*Exercise instructions*
Using the listing, copy each whole line that features "filaments".

——————

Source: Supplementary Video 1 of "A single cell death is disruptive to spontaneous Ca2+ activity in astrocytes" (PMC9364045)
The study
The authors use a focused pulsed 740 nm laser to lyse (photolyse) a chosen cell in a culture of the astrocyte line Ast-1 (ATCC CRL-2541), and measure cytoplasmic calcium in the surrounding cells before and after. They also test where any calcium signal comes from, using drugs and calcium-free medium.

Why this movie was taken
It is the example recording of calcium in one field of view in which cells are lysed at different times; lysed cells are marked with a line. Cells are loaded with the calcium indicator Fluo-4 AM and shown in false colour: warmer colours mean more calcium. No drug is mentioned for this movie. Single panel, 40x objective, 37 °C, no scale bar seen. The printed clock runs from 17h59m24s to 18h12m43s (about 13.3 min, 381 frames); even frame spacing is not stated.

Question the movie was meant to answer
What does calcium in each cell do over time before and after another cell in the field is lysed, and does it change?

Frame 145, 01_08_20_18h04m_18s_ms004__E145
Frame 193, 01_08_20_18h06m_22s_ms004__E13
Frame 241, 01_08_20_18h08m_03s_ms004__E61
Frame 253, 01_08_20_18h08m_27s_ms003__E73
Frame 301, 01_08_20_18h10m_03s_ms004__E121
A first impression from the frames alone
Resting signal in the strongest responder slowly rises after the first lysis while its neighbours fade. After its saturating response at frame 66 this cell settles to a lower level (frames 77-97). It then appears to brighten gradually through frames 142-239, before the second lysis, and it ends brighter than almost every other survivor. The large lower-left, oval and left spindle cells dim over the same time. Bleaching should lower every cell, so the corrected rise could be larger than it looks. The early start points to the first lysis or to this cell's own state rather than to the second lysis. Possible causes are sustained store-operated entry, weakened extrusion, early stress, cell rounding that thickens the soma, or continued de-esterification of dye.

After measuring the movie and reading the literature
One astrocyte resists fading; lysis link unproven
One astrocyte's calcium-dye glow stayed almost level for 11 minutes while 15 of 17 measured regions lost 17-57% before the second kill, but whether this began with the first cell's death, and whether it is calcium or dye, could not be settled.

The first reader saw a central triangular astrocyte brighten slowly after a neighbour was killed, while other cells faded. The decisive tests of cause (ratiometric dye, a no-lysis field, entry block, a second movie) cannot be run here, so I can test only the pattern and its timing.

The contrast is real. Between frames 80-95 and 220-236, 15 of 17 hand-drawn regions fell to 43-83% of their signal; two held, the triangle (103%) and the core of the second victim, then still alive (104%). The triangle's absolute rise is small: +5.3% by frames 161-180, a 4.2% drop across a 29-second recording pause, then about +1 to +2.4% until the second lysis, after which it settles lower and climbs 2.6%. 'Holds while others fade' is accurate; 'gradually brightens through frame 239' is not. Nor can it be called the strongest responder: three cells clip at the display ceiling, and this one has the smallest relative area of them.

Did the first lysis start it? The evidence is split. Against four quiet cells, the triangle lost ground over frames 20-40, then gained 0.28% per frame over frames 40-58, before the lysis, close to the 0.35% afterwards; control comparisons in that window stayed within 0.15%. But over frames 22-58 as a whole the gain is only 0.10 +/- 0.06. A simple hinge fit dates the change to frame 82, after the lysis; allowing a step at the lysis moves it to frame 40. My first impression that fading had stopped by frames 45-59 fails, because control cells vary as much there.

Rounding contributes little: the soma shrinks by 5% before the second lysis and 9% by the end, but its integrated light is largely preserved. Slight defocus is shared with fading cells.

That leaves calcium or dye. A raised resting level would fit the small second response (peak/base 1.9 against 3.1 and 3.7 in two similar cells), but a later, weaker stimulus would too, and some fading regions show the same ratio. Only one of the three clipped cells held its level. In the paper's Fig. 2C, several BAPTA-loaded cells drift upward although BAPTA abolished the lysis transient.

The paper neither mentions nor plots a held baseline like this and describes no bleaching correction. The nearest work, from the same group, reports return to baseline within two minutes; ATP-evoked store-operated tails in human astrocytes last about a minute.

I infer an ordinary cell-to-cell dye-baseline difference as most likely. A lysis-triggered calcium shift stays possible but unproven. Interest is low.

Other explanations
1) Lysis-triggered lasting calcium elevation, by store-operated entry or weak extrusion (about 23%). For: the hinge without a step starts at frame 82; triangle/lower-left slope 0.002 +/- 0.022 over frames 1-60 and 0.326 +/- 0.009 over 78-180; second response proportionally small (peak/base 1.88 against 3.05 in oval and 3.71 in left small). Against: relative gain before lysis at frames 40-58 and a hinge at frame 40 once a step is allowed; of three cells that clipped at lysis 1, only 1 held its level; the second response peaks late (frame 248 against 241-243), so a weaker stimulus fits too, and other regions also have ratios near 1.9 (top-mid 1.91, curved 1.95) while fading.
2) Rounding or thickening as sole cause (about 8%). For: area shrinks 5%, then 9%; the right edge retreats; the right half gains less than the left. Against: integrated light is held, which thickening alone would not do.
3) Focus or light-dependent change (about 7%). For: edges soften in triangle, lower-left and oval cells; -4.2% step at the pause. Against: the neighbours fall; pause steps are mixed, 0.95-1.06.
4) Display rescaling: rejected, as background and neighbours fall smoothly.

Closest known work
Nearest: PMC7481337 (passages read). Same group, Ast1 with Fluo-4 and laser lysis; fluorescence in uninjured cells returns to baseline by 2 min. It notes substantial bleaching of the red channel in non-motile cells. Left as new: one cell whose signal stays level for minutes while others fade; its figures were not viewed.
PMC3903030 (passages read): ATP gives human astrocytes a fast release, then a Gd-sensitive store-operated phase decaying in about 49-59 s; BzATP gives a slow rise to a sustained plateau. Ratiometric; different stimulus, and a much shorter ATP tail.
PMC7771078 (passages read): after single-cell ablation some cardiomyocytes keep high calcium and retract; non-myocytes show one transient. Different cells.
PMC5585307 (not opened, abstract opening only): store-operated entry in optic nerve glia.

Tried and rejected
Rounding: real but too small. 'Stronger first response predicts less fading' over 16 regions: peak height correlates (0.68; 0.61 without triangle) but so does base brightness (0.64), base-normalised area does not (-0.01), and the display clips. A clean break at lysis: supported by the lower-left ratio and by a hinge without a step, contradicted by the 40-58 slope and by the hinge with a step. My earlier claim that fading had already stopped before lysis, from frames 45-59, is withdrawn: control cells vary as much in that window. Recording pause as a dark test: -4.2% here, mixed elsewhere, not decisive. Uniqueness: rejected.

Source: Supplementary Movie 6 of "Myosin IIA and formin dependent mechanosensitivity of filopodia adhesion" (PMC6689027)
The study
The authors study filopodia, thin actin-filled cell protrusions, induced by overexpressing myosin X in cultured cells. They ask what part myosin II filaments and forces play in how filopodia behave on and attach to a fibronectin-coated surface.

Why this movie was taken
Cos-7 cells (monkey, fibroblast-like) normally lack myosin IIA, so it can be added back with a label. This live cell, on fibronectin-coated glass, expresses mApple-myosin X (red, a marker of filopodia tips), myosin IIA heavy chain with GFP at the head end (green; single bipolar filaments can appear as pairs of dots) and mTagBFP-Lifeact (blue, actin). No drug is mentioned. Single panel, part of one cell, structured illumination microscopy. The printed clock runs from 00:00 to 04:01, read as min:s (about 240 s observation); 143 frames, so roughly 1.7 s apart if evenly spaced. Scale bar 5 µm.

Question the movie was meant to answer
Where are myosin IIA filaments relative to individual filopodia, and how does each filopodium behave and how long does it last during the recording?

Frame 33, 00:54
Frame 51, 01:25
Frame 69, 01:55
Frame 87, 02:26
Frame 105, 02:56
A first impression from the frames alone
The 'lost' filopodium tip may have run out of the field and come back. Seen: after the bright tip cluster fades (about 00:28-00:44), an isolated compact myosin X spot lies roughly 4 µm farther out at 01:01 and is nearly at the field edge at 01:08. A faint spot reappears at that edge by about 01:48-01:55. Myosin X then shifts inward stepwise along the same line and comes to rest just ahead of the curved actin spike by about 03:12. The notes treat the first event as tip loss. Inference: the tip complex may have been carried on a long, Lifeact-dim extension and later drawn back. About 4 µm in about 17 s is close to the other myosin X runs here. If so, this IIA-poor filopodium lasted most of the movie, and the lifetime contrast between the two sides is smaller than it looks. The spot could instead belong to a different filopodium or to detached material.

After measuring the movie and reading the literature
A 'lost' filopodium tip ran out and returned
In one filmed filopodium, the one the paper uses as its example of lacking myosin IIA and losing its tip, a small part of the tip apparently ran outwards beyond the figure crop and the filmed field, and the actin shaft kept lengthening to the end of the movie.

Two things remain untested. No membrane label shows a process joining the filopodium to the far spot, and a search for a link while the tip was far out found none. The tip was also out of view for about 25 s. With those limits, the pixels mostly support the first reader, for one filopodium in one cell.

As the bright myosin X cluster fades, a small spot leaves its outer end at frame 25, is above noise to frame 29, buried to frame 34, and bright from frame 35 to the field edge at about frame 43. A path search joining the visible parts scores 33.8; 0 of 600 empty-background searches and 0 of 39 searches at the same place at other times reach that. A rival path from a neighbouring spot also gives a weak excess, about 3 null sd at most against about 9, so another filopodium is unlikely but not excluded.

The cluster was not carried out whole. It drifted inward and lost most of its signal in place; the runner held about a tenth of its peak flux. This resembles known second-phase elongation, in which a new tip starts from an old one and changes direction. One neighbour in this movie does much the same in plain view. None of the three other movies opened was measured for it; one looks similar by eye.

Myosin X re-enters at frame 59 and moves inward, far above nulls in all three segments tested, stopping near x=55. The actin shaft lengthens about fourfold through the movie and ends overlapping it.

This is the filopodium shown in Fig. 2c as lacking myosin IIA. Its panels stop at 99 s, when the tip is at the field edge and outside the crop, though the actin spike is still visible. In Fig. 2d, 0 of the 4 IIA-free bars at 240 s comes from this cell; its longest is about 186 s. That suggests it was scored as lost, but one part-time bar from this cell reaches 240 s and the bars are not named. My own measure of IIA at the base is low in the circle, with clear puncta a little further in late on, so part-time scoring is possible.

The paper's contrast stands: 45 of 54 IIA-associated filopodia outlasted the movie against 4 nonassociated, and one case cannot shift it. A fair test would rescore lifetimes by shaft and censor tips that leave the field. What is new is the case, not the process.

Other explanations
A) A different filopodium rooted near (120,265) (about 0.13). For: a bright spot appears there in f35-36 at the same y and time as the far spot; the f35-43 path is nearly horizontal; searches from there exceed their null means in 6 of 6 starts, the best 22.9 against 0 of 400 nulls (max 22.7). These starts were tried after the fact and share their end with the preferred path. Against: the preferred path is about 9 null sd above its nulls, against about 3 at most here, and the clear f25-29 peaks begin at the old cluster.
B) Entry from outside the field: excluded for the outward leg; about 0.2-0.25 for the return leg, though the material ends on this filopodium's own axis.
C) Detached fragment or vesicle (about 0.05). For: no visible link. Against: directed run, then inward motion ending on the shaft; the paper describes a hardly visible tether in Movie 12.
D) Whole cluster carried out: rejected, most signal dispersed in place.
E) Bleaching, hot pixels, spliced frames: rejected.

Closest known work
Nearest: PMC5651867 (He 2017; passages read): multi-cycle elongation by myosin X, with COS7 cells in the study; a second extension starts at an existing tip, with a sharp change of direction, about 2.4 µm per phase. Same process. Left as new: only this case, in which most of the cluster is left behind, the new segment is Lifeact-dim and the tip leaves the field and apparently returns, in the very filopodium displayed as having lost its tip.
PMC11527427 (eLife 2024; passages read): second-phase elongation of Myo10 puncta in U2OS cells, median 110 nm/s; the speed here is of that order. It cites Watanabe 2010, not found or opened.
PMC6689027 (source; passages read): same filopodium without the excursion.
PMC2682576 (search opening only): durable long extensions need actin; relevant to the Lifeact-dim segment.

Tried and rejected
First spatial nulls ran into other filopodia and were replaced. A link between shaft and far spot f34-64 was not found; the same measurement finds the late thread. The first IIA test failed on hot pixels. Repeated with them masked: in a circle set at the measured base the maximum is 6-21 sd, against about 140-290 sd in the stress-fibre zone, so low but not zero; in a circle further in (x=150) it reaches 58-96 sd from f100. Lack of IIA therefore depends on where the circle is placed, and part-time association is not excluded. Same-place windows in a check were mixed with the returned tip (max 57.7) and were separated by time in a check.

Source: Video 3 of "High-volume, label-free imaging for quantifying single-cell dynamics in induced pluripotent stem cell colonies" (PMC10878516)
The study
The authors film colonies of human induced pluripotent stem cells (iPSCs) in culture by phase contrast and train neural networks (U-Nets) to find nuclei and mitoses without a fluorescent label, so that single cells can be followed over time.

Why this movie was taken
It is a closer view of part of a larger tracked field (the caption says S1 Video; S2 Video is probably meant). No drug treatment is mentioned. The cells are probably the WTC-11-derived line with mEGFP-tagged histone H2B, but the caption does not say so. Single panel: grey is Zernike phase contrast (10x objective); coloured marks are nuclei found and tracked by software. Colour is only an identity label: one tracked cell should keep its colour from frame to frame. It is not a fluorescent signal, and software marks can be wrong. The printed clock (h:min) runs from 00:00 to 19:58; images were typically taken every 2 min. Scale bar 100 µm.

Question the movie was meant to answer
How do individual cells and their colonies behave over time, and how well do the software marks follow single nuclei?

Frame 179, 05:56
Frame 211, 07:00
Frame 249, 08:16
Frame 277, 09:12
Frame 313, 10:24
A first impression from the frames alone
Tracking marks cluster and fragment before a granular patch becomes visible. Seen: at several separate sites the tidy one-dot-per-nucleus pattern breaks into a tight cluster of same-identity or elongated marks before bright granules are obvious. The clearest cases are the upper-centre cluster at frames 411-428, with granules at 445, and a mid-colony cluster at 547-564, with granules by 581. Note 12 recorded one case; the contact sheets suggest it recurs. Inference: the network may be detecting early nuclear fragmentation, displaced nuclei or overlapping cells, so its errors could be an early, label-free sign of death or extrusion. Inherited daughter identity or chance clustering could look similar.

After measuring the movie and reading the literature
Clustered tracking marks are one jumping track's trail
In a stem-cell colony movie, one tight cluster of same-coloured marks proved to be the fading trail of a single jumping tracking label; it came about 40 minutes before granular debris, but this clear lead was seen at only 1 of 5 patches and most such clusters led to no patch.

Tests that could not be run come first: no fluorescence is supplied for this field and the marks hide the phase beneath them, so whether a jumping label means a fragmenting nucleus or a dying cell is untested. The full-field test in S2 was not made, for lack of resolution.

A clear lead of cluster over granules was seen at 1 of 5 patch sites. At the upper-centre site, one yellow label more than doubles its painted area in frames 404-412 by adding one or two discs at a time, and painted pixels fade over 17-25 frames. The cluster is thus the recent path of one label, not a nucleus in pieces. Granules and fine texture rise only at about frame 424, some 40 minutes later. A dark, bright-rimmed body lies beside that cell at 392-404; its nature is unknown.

——————

*Expected answer*
The authors study filopodia, thin actin-filled cell protrusions, induced by overexpressing myosin X in cultured cells. They ask what part myosin II filaments and forces play in how filopodia behave on and attach to a fibronectin-coated surface.
Cos-7 cells (monkey, fibroblast-like) normally lack myosin IIA, so it can be added back with a label. This live cell, on fibronectin-coated glass, expresses mApple-myosin X (red, a marker of filopodia tips), myosin IIA heavy chain with GFP at the head end (green; single bipolar filaments can appear as pairs of dots) and mTagBFP-Lifeact (blue, actin). No drug is mentioned. Single panel, part of one cell, structured illumination microscopy. The printed clock runs from 00:00 to 04:01, read as min:s (about 240 s observation); 143 frames, so roughly 1.7 s apart if evenly spaced. Scale bar 5 µm.
Where are myosin IIA filaments relative to individual filopodia, and how does each filopodium behave and how long does it last during the recording?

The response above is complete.